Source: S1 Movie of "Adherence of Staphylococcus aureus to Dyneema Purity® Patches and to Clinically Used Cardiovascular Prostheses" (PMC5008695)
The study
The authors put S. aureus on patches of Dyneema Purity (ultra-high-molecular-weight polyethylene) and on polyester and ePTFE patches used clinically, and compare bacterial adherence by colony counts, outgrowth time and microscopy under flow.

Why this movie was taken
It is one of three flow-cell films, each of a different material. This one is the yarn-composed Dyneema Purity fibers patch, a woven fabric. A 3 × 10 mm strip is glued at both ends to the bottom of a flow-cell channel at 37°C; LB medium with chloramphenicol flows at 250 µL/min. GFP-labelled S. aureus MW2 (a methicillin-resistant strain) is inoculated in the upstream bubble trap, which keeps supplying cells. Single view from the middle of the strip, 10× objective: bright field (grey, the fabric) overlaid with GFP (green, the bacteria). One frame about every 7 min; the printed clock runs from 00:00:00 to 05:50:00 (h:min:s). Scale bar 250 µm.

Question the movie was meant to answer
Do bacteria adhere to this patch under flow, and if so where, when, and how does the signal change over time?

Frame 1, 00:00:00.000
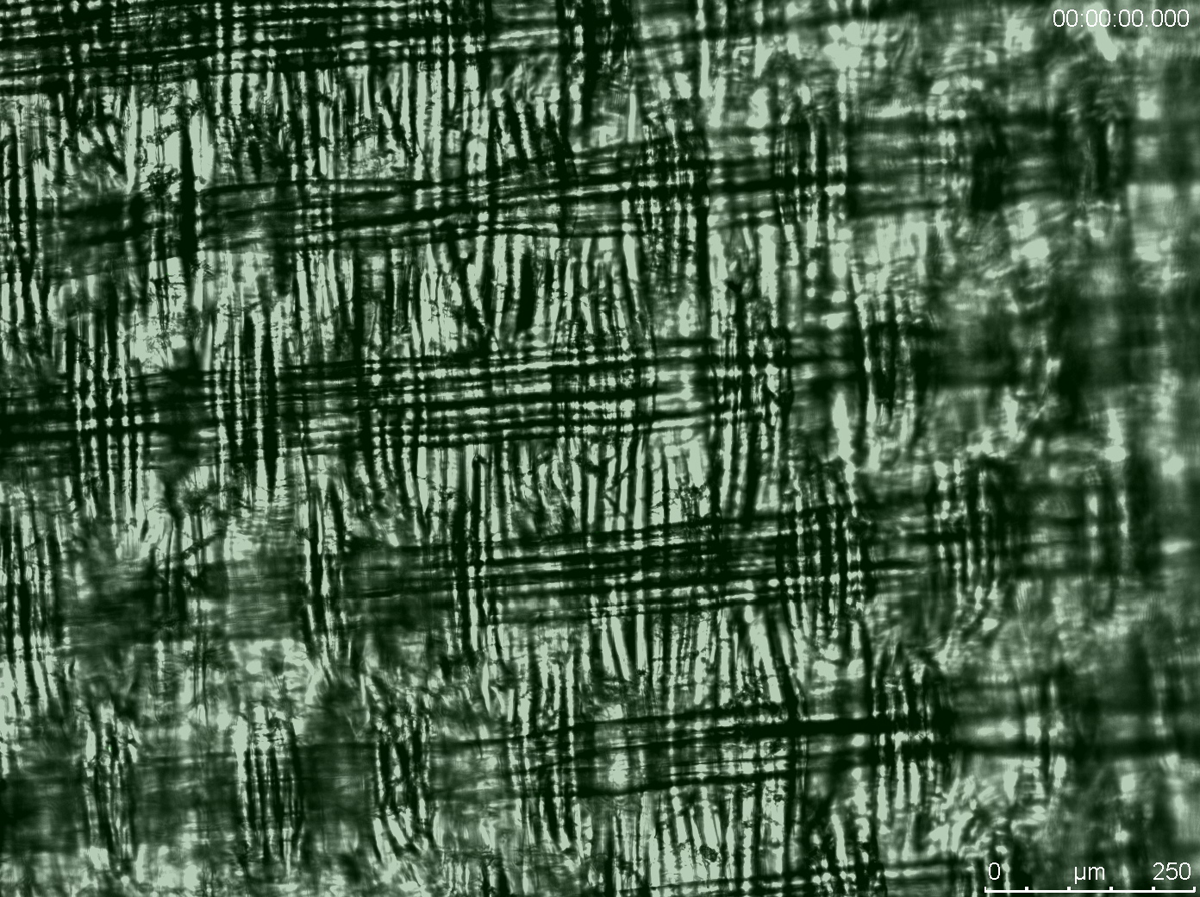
The system is a surface being seeded by *Staphylococcus aureus* MW2: warm LB carries cocci from the upstream bubble trap over a woven polyethylene patch. These cells cannot swim, so flow, settling and diffusion must bring them to the fibers. In other work, covalently anchored wall proteins and wall teichoic acids both help staphylococci hold on to hydrophobic surfaces, the proteins strongly (PMC8584566). Many of their adhesins bind host proteins such as fibrinogen, and no blood coating is mentioned here, so attachment probably relies on the less specific contacts. Attached cells can divide and build a matrix-bound biofilm, while shear strips off the weakly held ones. Chloramphenicol presumably maintains the GFP plasmid, so GFP reports bacterial mass, whether newly arrived or grown in place.

The weave offers sheltered niches, since crossing yarns of fine filaments leave grooves and gaps where flow should slow. The experiment asks whether bacteria exploit them.

At time zero no colonization is detectable: GFP forms an even background with only three pinpoint specks, which a single frame cannot tell from cells passing in the flow. Single cocci, about 1 µm wide, could be missed at 10×, particularly where the fabric is out of focus. Small dark grains lie among some fibers, but without distinct GFP signal they cannot be called bacteria.

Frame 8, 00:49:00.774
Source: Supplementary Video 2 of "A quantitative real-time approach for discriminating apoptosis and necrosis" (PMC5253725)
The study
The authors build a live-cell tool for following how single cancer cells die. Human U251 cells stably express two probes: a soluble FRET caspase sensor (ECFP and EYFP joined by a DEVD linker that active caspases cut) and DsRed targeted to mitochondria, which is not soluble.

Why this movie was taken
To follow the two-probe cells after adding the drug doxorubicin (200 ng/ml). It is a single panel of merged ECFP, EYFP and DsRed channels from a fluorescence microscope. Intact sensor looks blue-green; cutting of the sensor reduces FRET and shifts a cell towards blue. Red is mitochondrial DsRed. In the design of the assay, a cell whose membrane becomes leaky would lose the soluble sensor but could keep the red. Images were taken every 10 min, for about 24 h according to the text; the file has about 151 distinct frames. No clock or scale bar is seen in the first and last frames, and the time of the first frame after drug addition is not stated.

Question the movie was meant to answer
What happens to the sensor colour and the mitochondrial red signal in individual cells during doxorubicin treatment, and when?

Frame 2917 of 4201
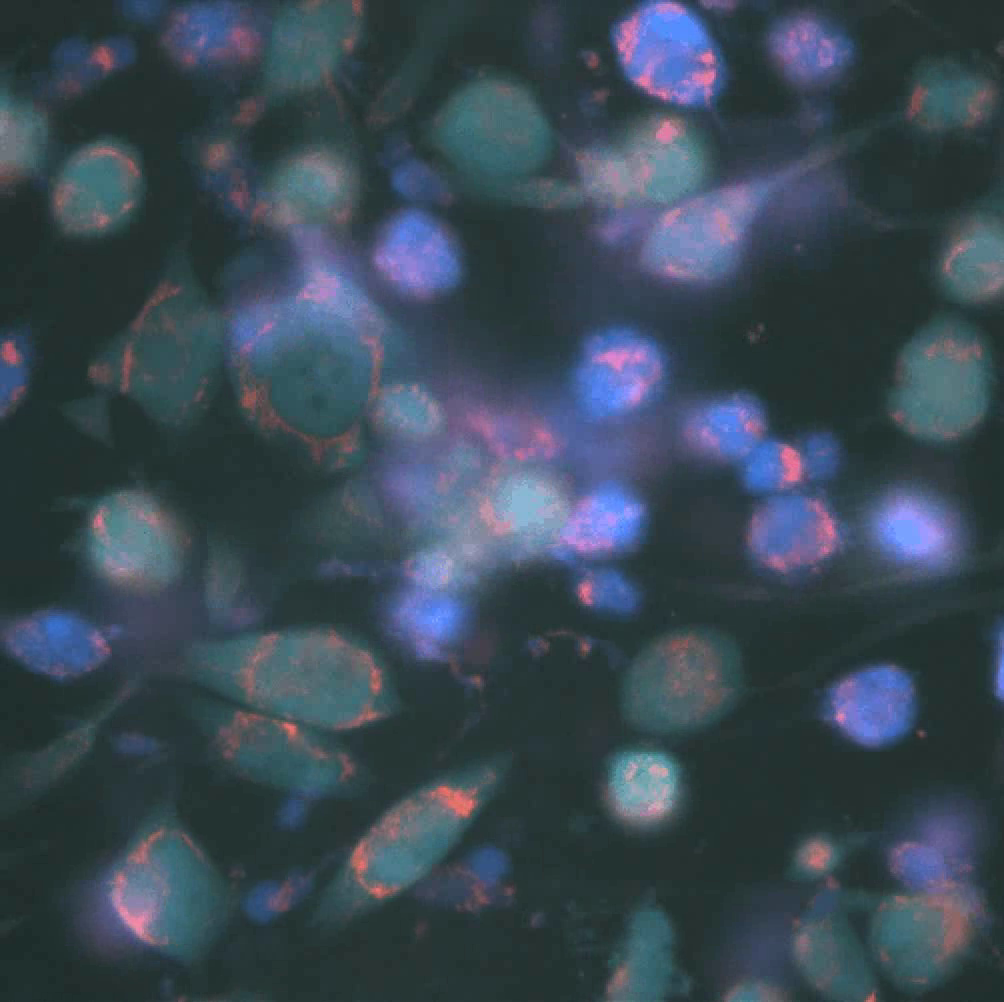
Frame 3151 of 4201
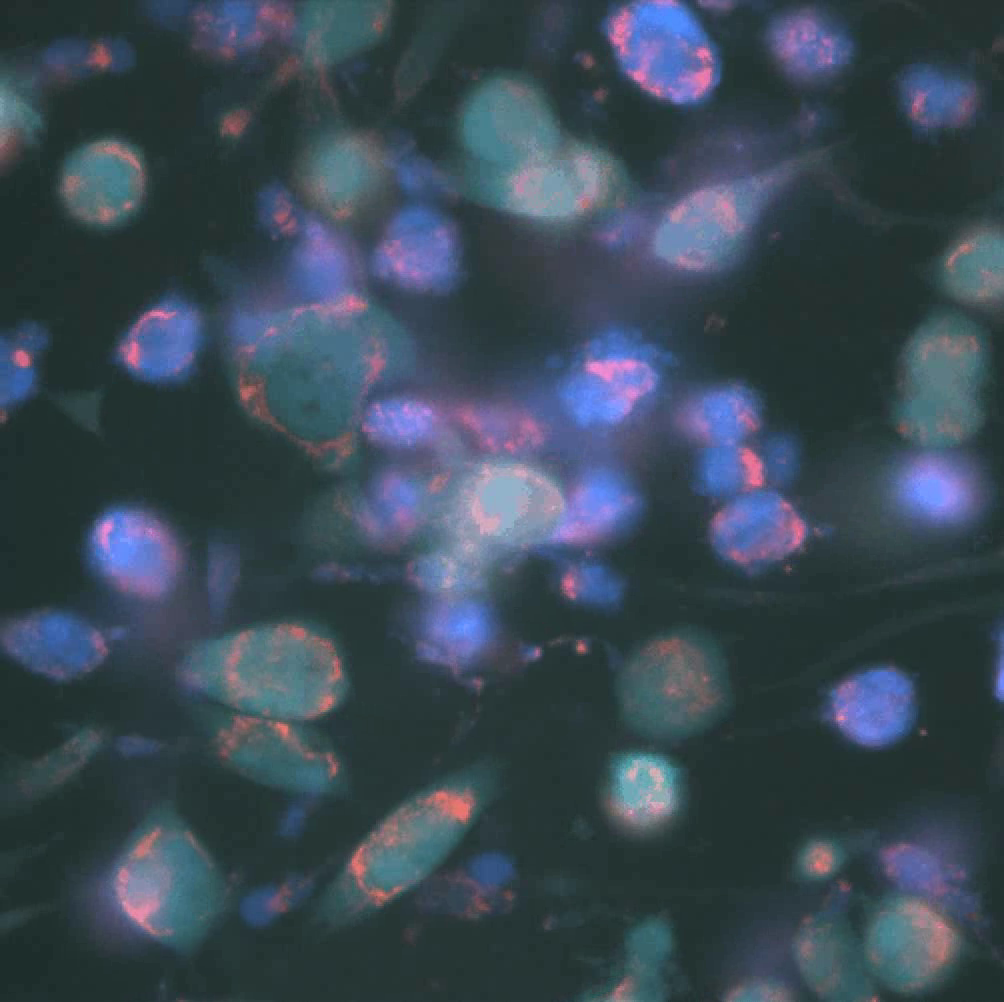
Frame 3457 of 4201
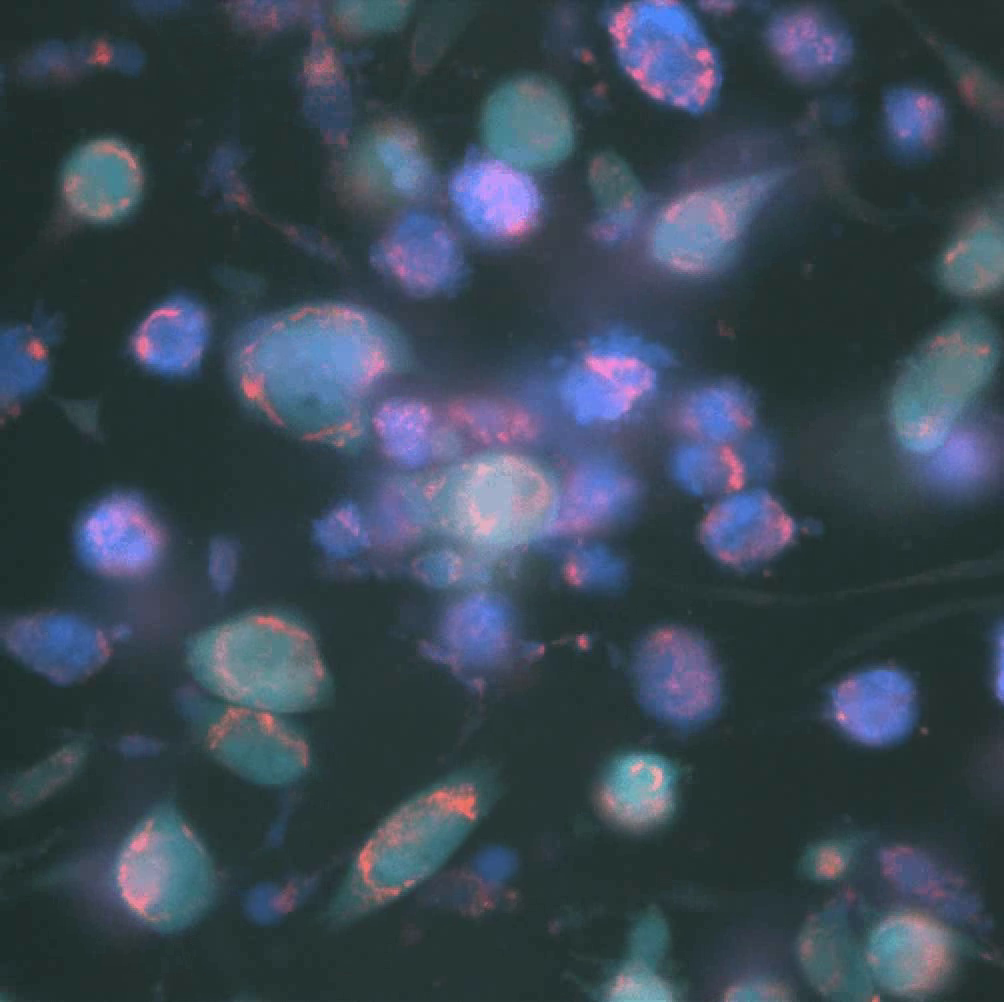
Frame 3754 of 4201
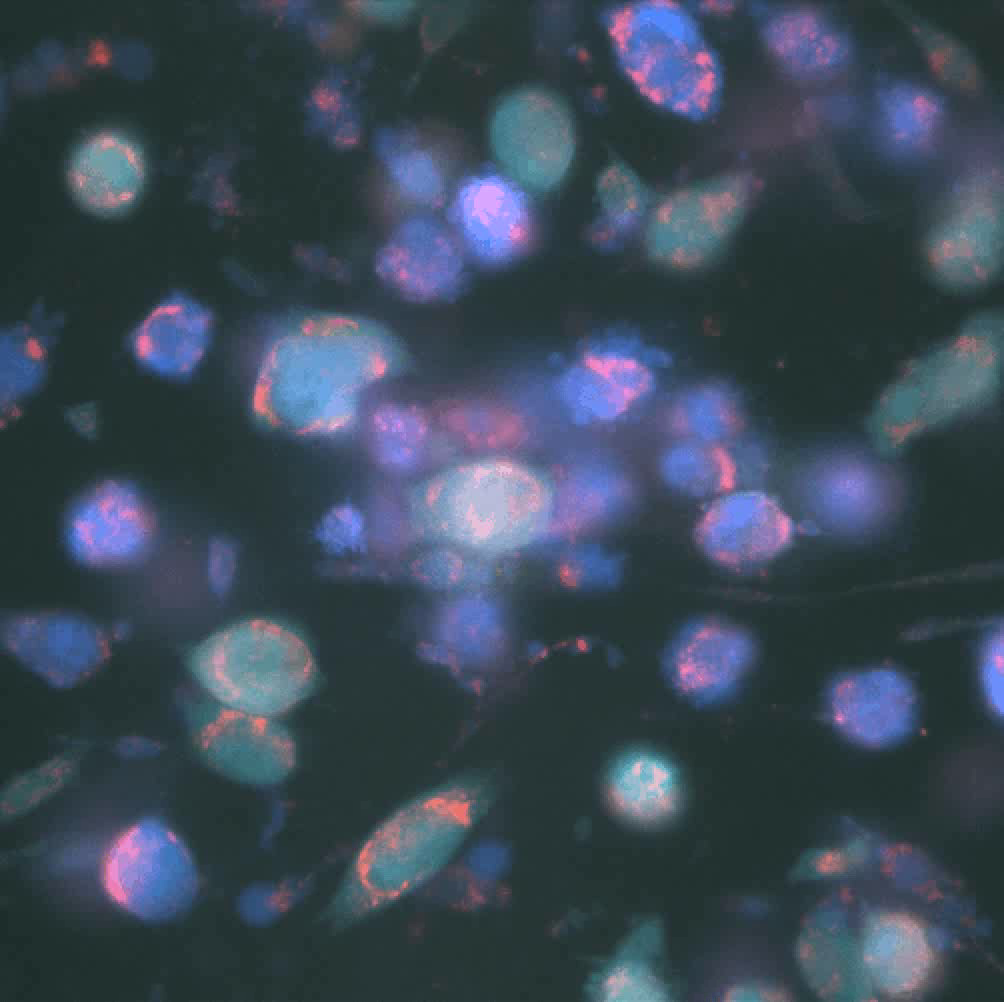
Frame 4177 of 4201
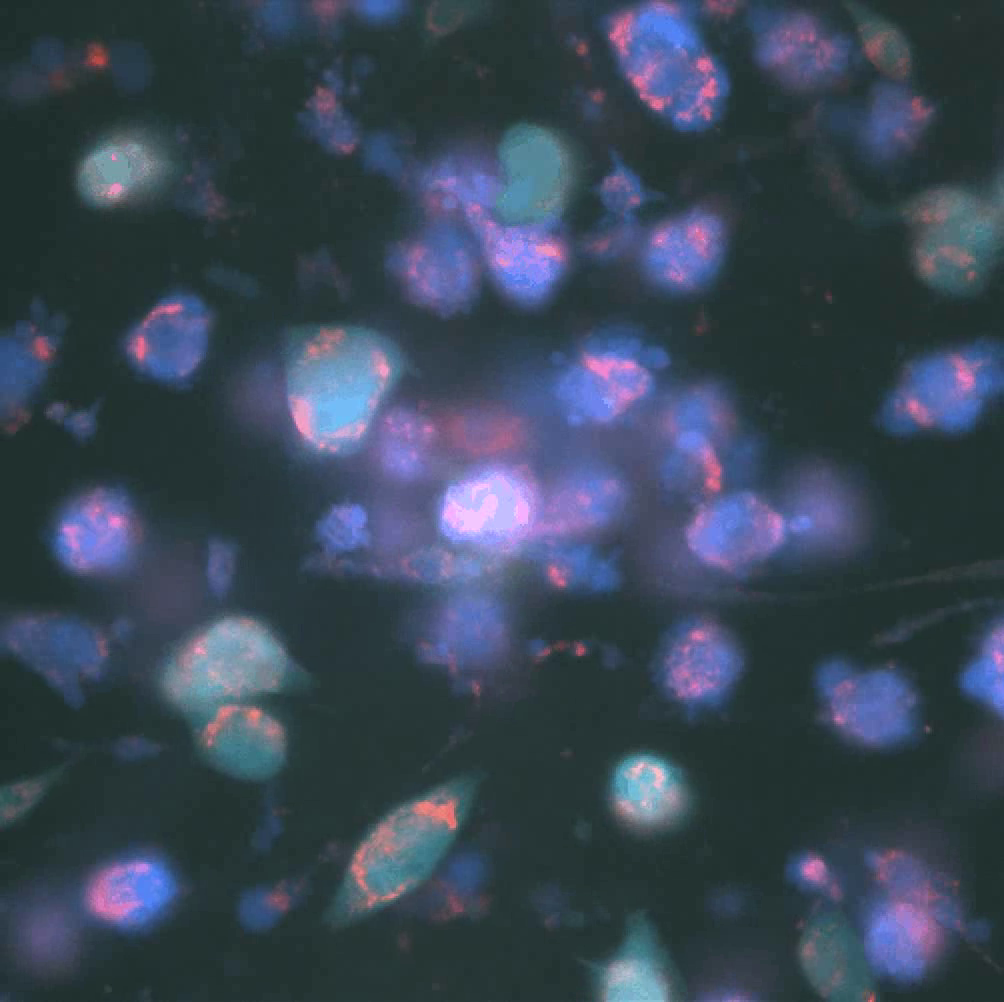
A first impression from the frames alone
A cell dead for hours abruptly changes a second time. Seen: this cell switched and contracted by about frame 2917 and then looked almost constant, with a mottled dim sensor and a sharp DsRed rim, through frame 3699. By frame 3754 its sensor is brighter and paler with a lighter edge and its DsRed rim is less sharp. By 3938-4177 it is a smooth lavender ovoid drawn toward its bleb, with mostly diffuse red. Neighbouring dead bodies do not change with it, so a whole-field focus jump is unlikely. Inference: this could be a late step after caspase activation, such as swelling before membrane failure or release of matrix DsRed when inner mitochondrial membranes break, without loss of the soluble sensor. A body sliding over it, or the sphere tilting, would look similar.

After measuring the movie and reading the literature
Drifting blurred cells fake a second death change
A dead cell that seemed to brighten and smooth out hours after dying was mostly lit by two blurred cells drifting over and beside it, so most of the change is very probably not a new step in its death.

The question is whether a cell that has already switched on caspases and contracted goes through a later step in which its sensor brightens and its mitochondrial red becomes diffuse.

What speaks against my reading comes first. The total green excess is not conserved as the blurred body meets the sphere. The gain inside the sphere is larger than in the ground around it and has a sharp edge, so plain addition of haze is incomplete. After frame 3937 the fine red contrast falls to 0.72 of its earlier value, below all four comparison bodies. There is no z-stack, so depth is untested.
--------------------------------------------------
Exercise instructions> For this exercise, restate the material exactly and skip every picture.

Solution to the problem>
Source: S1 Movie of "Adherence of Staphylococcus aureus to Dyneema Purity® Patches and to Clinically Used Cardiovascular Prostheses" (PMC5008695)
The study
The authors put S. aureus on patches of Dyneema Purity (ultra-high-molecular-weight polyethylene) and on polyester and ePTFE patches used clinically, and compare bacterial adherence by colony counts, outgrowth time and microscopy under flow.

Why this movie was taken
It is one of three flow-cell films, each of a different material. This one is the yarn-composed Dyneema Purity fibers patch, a woven fabric. A 3 × 10 mm strip is glued at both ends to the bottom of a flow-cell channel at 37°C; LB medium with chloramphenicol flows at 250 µL/min. GFP-labelled S. aureus MW2 (a methicillin-resistant strain) is inoculated in the upstream bubble trap, which keeps supplying cells. Single view from the middle of the strip, 10× objective: bright field (grey, the fabric) overlaid with GFP (green, the bacteria). One frame about every 7 min; the printed clock runs from 00:00:00 to 05:50:00 (h:min:s). Scale bar 250 µm.

Question the movie was meant to answer
Do bacteria adhere to this patch under flow, and if so where, when, and how does the signal change over time?

Frame 1, 00:00:00.000
The system is a surface being seeded by *Staphylococcus aureus* MW2: warm LB carries cocci from the upstream bubble trap over a woven polyethylene patch. These cells cannot swim, so flow, settling and diffusion must bring them to the fibers. In other work, covalently anchored wall proteins and wall teichoic acids both help staphylococci hold on to hydrophobic surfaces, the proteins strongly (PMC8584566). Many of their adhesins bind host proteins such as fibrinogen, and no blood coating is mentioned here, so attachment probably relies on the less specific contacts. Attached cells can divide and build a matrix-bound biofilm, while shear strips off the weakly held ones. Chloramphenicol presumably maintains the GFP plasmid, so GFP reports bacterial mass, whether newly arrived or grown in place.

The weave offers sheltered niches, since crossing yarns of fine filaments leave grooves and gaps where flow should slow. The experiment asks whether bacteria exploit them.

At time zero no colonization is detectable: GFP forms an even background with only three pinpoint specks, which a single frame cannot tell from cells passing in the flow. Single cocci, about 1 µm wide, could be missed at 10×, particularly where the fabric is out of focus. Small dark grains lie among some fibers, but without distinct GFP signal they cannot be called bacteria.

Frame 8, 00:49:00.774
Source: Supplementary Video 2 of "A quantitative real-time approach for discriminating apoptosis and necrosis" (PMC5253725)
The study
The authors build a live-cell tool for following how single cancer cells die. Human U251 cells stably express two probes: a soluble FRET caspase sensor (ECFP and EYFP joined by a DEVD linker that active caspases cut) and DsRed targeted to mitochondria, which is not soluble.

Why this movie was taken
To follow the two-probe cells after adding the drug doxorubicin (200 ng/ml). It is a single panel of merged ECFP, EYFP and DsRed channels from a fluorescence microscope. Intact sensor looks blue-green; cutting of the sensor reduces FRET and shifts a cell towards blue. Red is mitochondrial DsRed. In the design of the assay, a cell whose membrane becomes leaky would lose the soluble sensor but could keep the red. Images were taken every 10 min, for about 24 h according to the text; the file has about 151 distinct frames. No clock or scale bar is seen in the first and last frames, and the time of the first frame after drug addition is not stated.

Question the movie was meant to answer
What happens to the sensor colour and the mitochondrial red signal in individual cells during doxorubicin treatment, and when?

Frame 2917 of 4201
Frame 3151 of 4201
Frame 3457 of 4201
Frame 3754 of 4201
Frame 4177 of 4201
A first impression from the frames alone
A cell dead for hours abruptly changes a second time. Seen: this cell switched and contracted by about frame 2917 and then looked almost constant, with a mottled dim sensor and a sharp DsRed rim, through frame 3699. By frame 3754 its sensor is brighter and paler with a lighter edge and its DsRed rim is less sharp. By 3938-4177 it is a smooth lavender ovoid drawn toward its bleb, with mostly diffuse red. Neighbouring dead bodies do not change with it, so a whole-field focus jump is unlikely. Inference: this could be a late step after caspase activation, such as swelling before membrane failure or release of matrix DsRed when inner mitochondrial membranes break, without loss of the soluble sensor. A body sliding over it, or the sphere tilting, would look similar.

After measuring the movie and reading the literature
Drifting blurred cells fake a second death change
A dead cell that seemed to brighten and smooth out hours after dying was mostly lit by two blurred cells drifting over and beside it, so most of the change is very probably not a new step in its death.

The question is whether a cell that has already switched on caspases and contracted goes through a later step in which its sensor brightens and its mitochondrial red becomes diffuse.

What speaks against my reading comes first. The total green excess is not conserved as the blurred body meets the sphere. The gain inside the sphere is larger than in the ground around it and has a sharp edge, so plain addition of haze is incomplete. After frame 3937 the fine red contrast falls to 0.72 of its earlier value, below all four comparison bodies. There is no z-stack, so depth is untested.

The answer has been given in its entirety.